::: AVAILABLE RECORDS :::
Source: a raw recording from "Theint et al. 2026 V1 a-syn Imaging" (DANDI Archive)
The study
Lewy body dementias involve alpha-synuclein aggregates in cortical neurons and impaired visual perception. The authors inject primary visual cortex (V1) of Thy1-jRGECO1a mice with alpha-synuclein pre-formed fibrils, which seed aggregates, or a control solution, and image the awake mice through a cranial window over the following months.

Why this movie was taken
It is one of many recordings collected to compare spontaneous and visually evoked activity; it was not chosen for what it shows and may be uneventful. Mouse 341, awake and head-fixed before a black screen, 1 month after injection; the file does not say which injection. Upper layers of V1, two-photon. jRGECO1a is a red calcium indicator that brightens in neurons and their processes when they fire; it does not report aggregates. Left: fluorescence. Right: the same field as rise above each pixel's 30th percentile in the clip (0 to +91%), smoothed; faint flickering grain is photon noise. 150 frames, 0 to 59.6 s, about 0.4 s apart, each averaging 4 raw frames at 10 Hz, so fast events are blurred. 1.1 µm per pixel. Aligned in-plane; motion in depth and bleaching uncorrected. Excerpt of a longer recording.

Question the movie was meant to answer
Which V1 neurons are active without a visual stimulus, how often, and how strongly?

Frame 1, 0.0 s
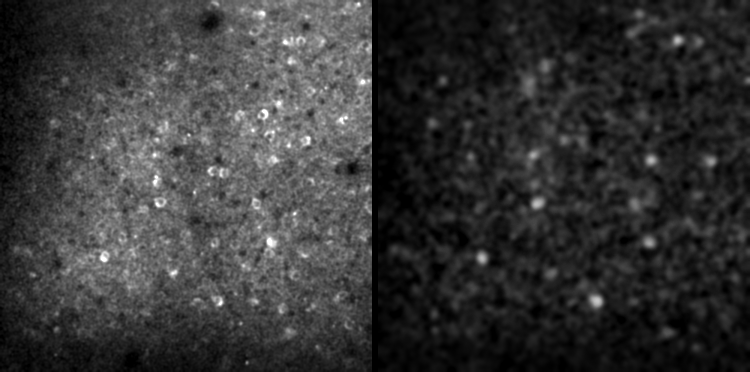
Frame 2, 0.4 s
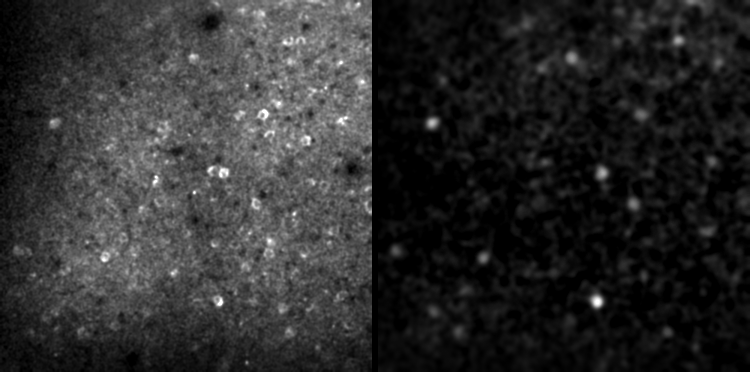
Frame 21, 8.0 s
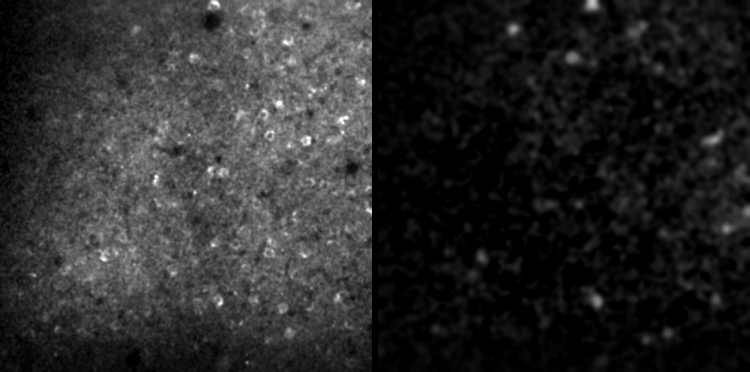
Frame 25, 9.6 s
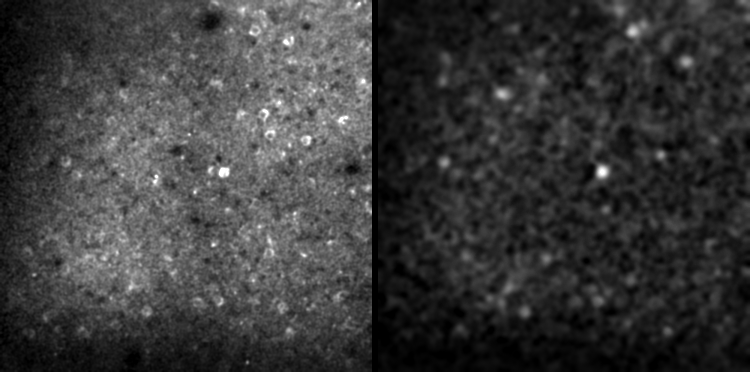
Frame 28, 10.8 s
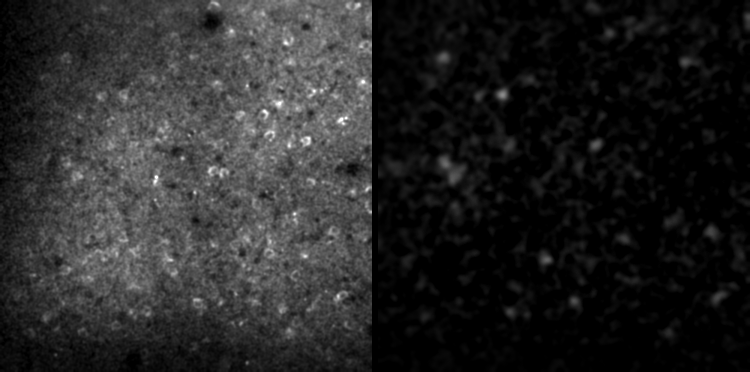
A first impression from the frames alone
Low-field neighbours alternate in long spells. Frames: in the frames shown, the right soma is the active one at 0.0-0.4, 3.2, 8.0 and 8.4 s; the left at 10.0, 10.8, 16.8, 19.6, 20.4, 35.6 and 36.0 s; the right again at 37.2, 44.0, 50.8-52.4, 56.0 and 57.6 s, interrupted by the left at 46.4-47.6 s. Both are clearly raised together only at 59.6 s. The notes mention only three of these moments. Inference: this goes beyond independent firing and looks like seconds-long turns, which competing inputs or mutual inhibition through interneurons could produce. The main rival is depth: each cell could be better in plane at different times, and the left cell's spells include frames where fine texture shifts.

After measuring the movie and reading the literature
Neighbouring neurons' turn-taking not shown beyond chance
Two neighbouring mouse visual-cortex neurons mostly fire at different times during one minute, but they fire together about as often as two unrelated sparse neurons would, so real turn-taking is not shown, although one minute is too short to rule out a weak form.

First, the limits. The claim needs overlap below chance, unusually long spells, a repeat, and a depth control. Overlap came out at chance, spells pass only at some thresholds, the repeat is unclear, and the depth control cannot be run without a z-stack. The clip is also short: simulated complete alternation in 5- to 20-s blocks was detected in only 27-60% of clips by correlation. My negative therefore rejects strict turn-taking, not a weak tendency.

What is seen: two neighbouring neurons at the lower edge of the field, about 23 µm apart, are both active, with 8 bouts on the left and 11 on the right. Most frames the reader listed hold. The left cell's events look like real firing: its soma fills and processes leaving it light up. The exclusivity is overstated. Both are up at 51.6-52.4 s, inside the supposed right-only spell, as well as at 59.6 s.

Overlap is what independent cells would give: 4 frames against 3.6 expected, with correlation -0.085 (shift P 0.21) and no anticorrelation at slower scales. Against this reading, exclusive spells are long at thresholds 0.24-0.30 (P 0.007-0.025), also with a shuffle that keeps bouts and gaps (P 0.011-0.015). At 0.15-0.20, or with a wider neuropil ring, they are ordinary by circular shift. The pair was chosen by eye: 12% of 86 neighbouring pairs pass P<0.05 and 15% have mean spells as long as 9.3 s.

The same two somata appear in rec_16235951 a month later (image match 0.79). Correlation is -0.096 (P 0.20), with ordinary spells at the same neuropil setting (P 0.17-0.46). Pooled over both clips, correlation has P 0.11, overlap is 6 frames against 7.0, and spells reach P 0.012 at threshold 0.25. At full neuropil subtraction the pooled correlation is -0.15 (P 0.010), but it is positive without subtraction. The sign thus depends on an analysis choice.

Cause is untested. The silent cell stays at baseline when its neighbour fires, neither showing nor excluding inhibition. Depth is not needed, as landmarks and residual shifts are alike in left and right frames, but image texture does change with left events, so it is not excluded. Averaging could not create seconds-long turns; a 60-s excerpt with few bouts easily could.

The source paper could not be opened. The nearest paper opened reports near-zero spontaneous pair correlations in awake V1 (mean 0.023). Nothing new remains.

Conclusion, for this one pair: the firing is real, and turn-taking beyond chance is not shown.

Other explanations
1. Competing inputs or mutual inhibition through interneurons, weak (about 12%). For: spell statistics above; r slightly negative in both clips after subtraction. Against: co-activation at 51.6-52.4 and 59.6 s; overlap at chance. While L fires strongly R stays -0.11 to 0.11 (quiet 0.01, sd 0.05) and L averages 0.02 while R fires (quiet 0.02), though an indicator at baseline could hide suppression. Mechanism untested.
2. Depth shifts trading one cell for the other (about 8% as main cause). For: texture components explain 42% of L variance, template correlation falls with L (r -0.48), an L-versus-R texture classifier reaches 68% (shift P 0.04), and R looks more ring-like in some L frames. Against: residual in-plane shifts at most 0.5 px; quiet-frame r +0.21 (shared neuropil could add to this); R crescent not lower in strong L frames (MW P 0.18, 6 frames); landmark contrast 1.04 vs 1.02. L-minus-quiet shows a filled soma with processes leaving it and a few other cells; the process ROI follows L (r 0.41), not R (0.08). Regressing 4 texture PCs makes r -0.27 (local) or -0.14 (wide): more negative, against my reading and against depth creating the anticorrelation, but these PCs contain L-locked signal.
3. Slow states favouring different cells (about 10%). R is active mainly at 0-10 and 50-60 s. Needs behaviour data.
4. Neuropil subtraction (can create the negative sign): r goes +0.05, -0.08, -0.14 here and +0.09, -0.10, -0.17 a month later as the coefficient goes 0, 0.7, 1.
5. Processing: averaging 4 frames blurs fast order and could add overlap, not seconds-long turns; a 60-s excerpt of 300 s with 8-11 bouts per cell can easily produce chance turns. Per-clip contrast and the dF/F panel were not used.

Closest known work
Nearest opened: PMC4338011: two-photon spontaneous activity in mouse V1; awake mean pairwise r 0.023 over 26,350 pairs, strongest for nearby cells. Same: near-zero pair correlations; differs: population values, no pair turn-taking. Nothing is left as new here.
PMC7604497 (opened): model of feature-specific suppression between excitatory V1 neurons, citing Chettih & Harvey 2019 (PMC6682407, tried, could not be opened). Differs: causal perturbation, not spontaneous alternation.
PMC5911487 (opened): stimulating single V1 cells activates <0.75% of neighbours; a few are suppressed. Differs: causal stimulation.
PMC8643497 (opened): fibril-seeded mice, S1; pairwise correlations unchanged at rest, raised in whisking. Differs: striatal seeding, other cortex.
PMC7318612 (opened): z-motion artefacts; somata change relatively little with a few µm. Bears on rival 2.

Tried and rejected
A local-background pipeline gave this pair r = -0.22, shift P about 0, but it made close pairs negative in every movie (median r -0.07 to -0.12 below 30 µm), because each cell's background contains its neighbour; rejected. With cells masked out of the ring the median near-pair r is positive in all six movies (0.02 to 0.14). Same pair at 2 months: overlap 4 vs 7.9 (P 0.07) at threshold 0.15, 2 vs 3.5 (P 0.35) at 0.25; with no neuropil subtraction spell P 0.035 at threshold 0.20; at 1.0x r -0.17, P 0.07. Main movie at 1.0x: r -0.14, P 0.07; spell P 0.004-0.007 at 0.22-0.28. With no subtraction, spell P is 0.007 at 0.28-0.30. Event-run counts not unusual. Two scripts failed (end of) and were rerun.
:::
::: AVAILABLE RECORDS :::
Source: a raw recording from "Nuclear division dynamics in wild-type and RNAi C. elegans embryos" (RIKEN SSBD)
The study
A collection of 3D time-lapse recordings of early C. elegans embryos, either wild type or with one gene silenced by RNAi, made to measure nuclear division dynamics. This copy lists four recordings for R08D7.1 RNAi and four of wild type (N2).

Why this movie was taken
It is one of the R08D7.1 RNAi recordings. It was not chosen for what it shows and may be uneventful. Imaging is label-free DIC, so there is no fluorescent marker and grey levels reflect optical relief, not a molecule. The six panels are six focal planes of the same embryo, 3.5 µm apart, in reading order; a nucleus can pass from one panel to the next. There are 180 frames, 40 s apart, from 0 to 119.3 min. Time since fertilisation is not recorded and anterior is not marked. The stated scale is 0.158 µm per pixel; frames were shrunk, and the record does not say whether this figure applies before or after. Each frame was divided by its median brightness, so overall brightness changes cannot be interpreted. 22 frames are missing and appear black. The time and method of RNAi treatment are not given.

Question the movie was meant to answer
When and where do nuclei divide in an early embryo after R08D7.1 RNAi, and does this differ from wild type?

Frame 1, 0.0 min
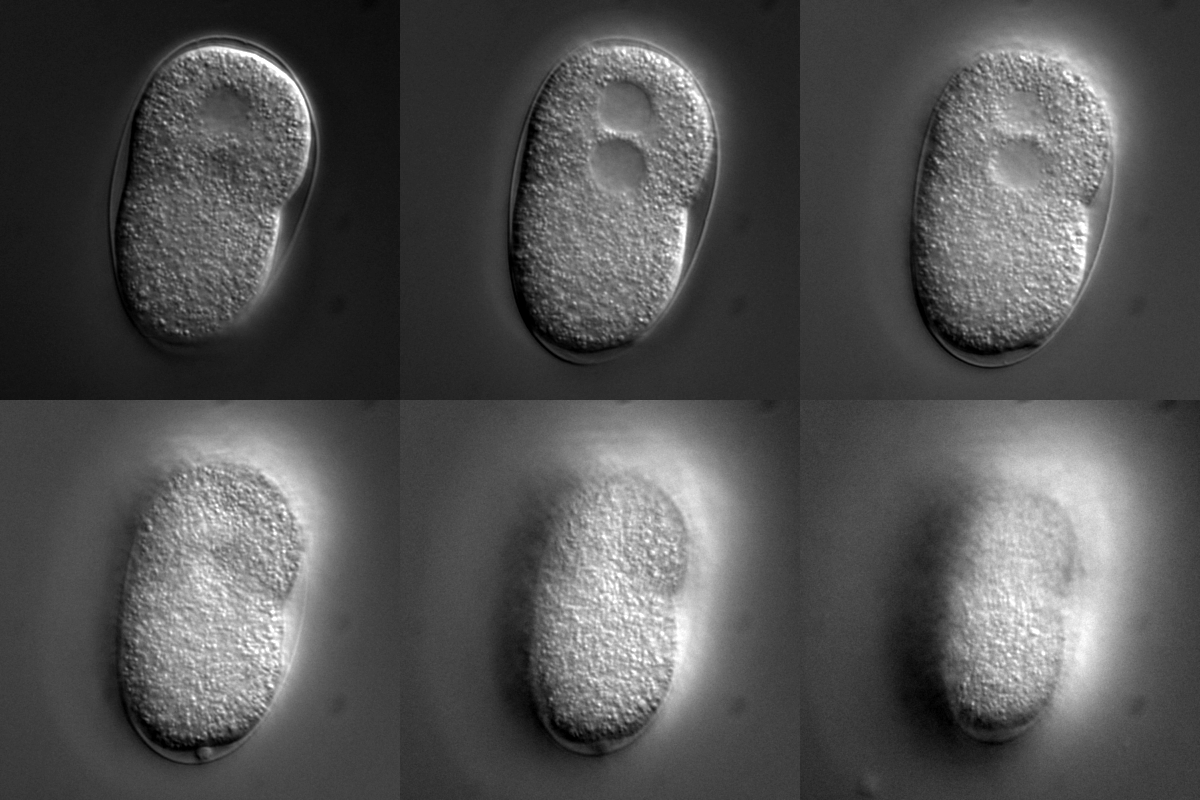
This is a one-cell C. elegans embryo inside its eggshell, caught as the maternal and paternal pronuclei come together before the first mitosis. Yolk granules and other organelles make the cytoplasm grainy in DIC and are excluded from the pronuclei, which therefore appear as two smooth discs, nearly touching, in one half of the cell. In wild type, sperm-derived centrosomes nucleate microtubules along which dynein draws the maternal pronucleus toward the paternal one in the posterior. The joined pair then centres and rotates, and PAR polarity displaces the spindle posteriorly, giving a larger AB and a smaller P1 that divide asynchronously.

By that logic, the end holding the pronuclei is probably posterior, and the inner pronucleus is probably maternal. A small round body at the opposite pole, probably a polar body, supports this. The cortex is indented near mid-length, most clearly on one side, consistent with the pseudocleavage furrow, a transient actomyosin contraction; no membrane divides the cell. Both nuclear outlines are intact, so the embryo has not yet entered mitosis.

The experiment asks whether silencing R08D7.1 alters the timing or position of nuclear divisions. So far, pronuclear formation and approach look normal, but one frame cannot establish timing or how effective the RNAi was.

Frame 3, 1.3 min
:::
The reply should hold exactly the lines above, starting at the line with "Frame 2, 0.4 s" and ending at the line with "Frame 28, 10.8 s", and no pictures.

Frame 2, 0.4 s
Frame 21, 8.0 s
Frame 25, 9.6 s
Frame 28, 10.8 s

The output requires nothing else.